I am doing questions on hackerrank, and got to one i couldnt figure out so i had to look at the answer, but that has not helped much as some of the code looks unfamiliar to me, and I have not done a lot of work with 2d arrays.
What I am mostly wondering about is the line arr[i] = new int[k], so does this line create a 2d array? Or is arr[i] like a pointer to the new array that is created, and that is why arr is a pointer to a pointer?
int n, q;
cin >> n >> q;
int **arr = newint*[n];
for ( int i = 0, k ; i < n ; ++ i )
{
cin >> k;
arr[i] = newint[k];
for ( int j = 0 ; j < k ; ++ j )
{
cin >> arr[i][j];
}
}
for ( int i = 0, a, b ; i < q ; ++ i )
{
cin >> a >> b;
cout << arr[a][b] << endl;
}
return 0;
}
A "2D" array can be thought of as an array of arrays.

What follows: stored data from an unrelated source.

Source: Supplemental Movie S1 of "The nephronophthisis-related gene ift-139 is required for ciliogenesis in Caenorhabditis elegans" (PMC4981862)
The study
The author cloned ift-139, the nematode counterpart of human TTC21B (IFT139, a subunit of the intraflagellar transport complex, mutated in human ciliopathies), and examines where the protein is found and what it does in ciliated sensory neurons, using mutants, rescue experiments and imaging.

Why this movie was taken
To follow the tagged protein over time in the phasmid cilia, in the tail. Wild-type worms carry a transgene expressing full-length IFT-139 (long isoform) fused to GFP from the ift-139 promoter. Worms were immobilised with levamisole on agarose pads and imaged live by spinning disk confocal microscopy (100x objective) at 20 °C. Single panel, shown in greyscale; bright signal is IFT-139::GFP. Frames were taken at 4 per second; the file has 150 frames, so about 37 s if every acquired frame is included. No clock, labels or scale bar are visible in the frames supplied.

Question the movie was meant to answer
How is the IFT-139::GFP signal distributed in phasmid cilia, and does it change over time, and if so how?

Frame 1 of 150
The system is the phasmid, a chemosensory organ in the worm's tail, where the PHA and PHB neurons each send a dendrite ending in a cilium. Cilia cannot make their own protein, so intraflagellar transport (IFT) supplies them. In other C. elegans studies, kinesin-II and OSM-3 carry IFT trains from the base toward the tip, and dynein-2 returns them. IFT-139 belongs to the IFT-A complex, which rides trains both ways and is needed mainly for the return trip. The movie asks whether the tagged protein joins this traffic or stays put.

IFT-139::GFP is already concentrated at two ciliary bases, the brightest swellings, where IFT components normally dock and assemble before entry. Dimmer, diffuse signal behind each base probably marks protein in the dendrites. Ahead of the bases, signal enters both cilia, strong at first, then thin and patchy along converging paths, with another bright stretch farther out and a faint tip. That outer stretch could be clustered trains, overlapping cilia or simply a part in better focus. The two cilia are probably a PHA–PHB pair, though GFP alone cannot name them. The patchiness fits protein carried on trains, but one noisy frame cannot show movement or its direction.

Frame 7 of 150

The first layer is a pointer to the outer array, which is an array of pointers (so it's a "pointer to pointers").
The second layer is each pointer within the outer array, where each inner pointer points to an array of ints.
ok, I think i am understanding it a bit more, the drawing out of the arrays defo helped.
Because arr is created as a pointer to an array of pointers, when I do the arr[n] that just refers to the n location in the array of pointers? just like a normal pointer to an array would? And the arr[n][n] just does the same. Using the [] basically just double derefences then?